### THE PROBLEM
Your task is to quote the records from their first line through the line containing "Why this movie was taken", with nothing added or left out.

### SUPPLIED RECORDS
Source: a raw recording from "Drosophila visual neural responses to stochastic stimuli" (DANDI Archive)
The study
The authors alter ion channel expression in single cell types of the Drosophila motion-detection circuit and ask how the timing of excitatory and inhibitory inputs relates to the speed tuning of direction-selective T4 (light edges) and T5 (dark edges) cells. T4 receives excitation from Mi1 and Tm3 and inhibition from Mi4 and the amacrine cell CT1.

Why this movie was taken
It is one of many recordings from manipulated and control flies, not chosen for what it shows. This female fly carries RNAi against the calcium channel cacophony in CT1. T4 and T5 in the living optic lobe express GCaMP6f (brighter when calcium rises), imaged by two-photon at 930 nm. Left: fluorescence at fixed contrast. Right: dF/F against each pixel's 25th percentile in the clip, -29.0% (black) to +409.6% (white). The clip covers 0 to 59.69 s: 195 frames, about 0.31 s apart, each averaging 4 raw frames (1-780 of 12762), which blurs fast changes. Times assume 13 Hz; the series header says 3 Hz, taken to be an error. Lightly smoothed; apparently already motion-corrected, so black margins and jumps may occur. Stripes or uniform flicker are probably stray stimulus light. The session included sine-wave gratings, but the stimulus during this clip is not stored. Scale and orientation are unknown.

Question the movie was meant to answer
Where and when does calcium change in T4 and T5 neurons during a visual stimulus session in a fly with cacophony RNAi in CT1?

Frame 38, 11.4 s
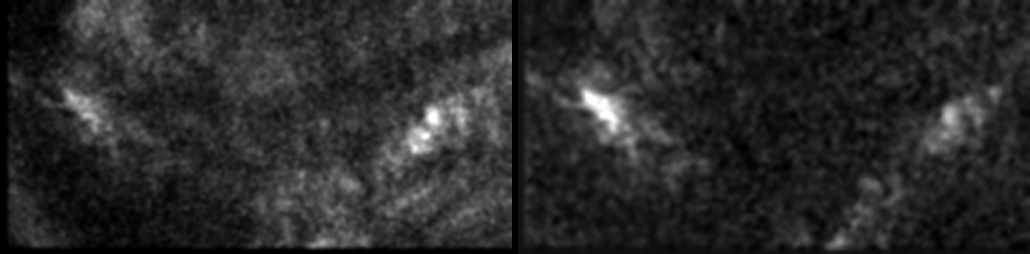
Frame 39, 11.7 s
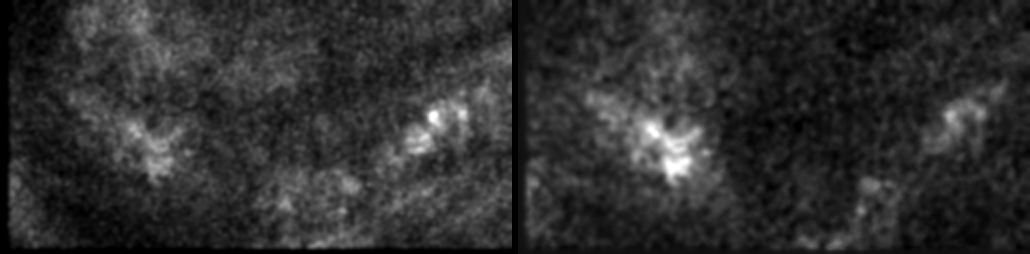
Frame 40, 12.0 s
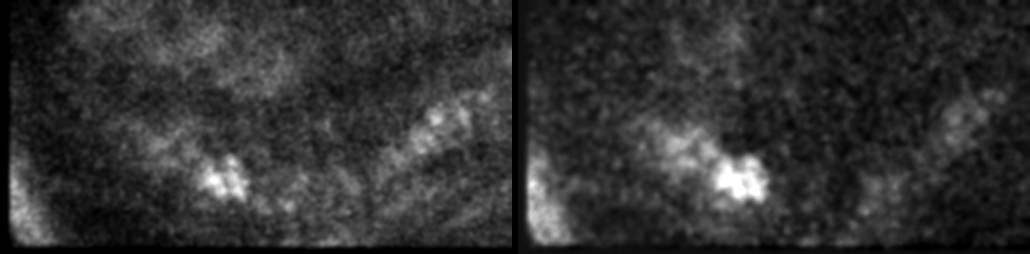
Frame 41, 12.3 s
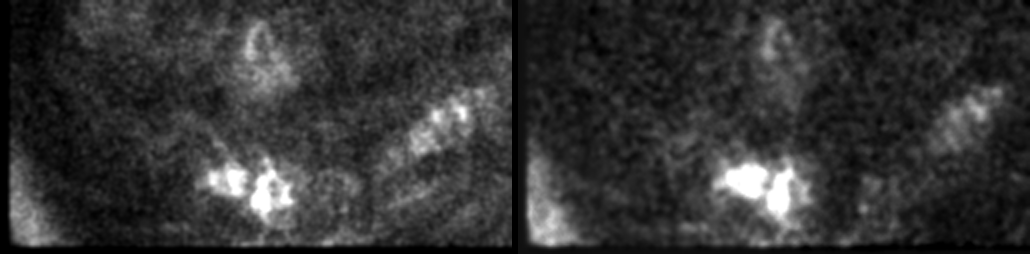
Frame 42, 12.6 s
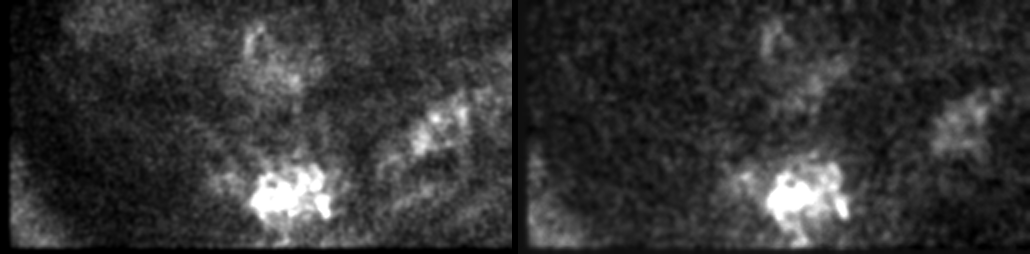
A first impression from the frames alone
Opposite sweep directions use two adjacent lanes of the same strip. Seen: at matched positions along the axis of travel, the two sweeps toward the banded neuropil (12.3 and 24.6 s) light processes on the side of the strip nearer the dark gap. The two sweeps away from it (34.5 and 46.8 s) are strongest in processes on the side nearer the diffuse neuropil. The offset repeats within each direction. Banded terminals return to nearly the same place at 10.2 and 59.7 s, so drift of this size is unlikely. The separation is incomplete: weaker spots or thin neurites in the other lane also appear at 34.5 and 46.8 s. Known: T4 and T5 axon terminals are sorted by direction into lobula plate layers, whereas dendrites of the four subtypes are intermingled. Inference: the strip may hold neighbouring direction layers or axon bundles rather than dendrites, with the weaker lane giving a null-direction response in this CT1-cacophony knockdown. The notes describe the reversal but not the lane change.

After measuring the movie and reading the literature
Opposite motion directions light neighbouring layers
In this fly's visual brain, waves of activity running in opposite directions light two parallel neighbouring strips, which fits the long-known layering of motion-detecting nerve endings by direction.

T4 and T5 neurons come in four kinds, each tuned to one direction, and each kind sends its axon to its own lobula plate layer; neighbouring layers carry opposite directions. The first reader noticed that activity sweeping one way along a strip uses the side nearer a dark gap, and activity sweeping back uses the other.

What cannot be tested comes first. No stimulus log, orientation or anatomy is available, and this excerpt holds two sweeps per direction, in the order toward, toward, away, away. True direction and layer number are therefore inferred, and direction is confounded with time.

Within this fly the lane change is real in 4 of 4 sweeps. Across the strip the toward sweep peaks nearer the gap in all 54 column comparisons between directions, by about 44 pixels, while same-direction pairs show no order. Lanes drawn from the 12 and 34 s sweeps predict the held-out 24 and 47 s sweeps: 189 versus 57% and 64 versus 209%. Drift is under one pixel for blocks and about four for single frames. The raw-fluorescence panel agrees, so baseline and display scaling did not create it; averaging and projection blur along travel but do not shift activity across it.

Repetition is thinner. Of five other movies, the slo control shows the lane order for both sweep pairs (8/11 and 10/11 columns), and the Mi1 control only for the dark-type pair (11/12; light-type 7/14). One knockdown fly has a repeatable direction index without reliable lane order, another has no dark-type signal, and the CT1 control does not reproduce it (r -0.12, weak signal). So the split can occur without the knockdown, in two control flies; how general it is was not shown.

A rim at lower left responds at 12 and 34 s and hardly at 24 and 47 s, so I infer alternating light and dark edges. Such a polarity pattern also repeats within the strip (r 0.38 against 0.84 for direction): the lanes are not a pure direction map.

The best explanation is two neighbouring lobula plate layers, probably 1 and 2, swept retinotopically. That half of the reader's inference is supported but not proved. The other half, a knockdown-induced null response in the weaker lane, is not: held-out leak is 0.27-0.38 here, 0.38-0.43 in slo and 0.28-0.62 in Mi1. Neurites crossing the near-gap lane suggest passing axons, untested.

The source paper could not be opened. The layering itself is established; the nearest opened paper, PMC5047565, maps it with two-photon imaging. Nothing biological is left as new.

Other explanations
(1) Motion or focus artefact, <2%: blocks at most 0.9 px, frames at most about 4 px against about 44 px; a focus shift was not measured separately, but banded tissue stays in register. (2) Recording time rather than direction, about 3%: confounded in this clip. The other flies had the same apparent sequence, so they do not break it; travel reversal between 24 and 34 s and the absence of a lane change within each pair speak against. Later repeats of the session, not available, would settle it. (3) Contrast polarity instead of direction, about 2% as the sole cause: same-polarity maps correlate 0.07 and -0.03 in the strip. As an added component it is real: index r 0.38, null 0.18. (4) Sorted dendrites of T4/T5 subtypes, about 5%: subtype dendrites are intermingled in one layer (established knowledge); no anatomy here to exclude it. (5) CT1-knockdown null leak as the cause of the weaker lane, about 3%: control leak is mostly equal or larger, but one clean knockdown fly against two controls, planes unmatched.

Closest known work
Nearest opened: PMC5047565 (passages opened), two-photon imaging of T4/T5 terminals, cardinal directions in specific lobula plate sublayers. Same arrangement; differs by gratings, GCaMP5 and a focus on diagonal motion. Left as new: nothing beyond seeing it as travelling sweeps in one CacRNAi fly. PMC7069908 (passages opened), review describing Maisak et al. 2013: one direction per layer, adjacent layers opposite; T4 for light and T5 for dark edges. PMC5997761 (passages opened): layers 1-4 are front-to-back, back-to-front, up, down. PMC13211874 (passages opened): T4/T5 pixels assigned to layers A-D; blocking C2/C3 raises null responses; different manipulation. PMC8371135 (passages opened): CT1 contrast responses, not lanes. PMC3830704 (Maisak 2013): could not be opened.

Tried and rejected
Whole-panel maps mixed in the polarity-driven rim (12/34 r=0.40; in slo, polarity index 0.52 beat direction 0.44), so tests were redone inside the strip for every movie, where direction leads polarity in slo (0.75 vs 0.36) and Mi1 (0.60 vs 0.13). The strip boxes for other movies were hand-set after seeing maps. The CT1 control's whole-panel r=0.27 fell to -0.12 in its box: negative. Weighted centroids in controls failed for 12 vs 34 s (14 sd 26; 6 sd 18 px) and were as large between the two away sweeps (23 and 28 px); reported as evidence against a clean repeat. In the slo control two of four centroid tracks (12 and 24 s) do not run steadily in one direction (slopes +6 and -11 px/frame). Tests not possible: layer identity, true direction, later repeats. PROCESSING: averaging 4 raw frames blurs along the travel axis and the event maximum merges frames; neither moves activity 44 px across the strip, and raw fluorescence agrees. Excerpting 60 s does limit the case to two sweeps per direction and creates the time confound.

### RESPONSE FOR THIS EXERCISE
Source: a raw recording from "Drosophila visual neural responses to stochastic stimuli" (DANDI Archive)
The study
The authors alter ion channel expression in single cell types of the Drosophila motion-detection circuit and ask how the timing of excitatory and inhibitory inputs relates to the speed tuning of direction-selective T4 (light edges) and T5 (dark edges) cells. T4 receives excitation from Mi1 and Tm3 and inhibition from Mi4 and the amacrine cell CT1.

Why this movie was taken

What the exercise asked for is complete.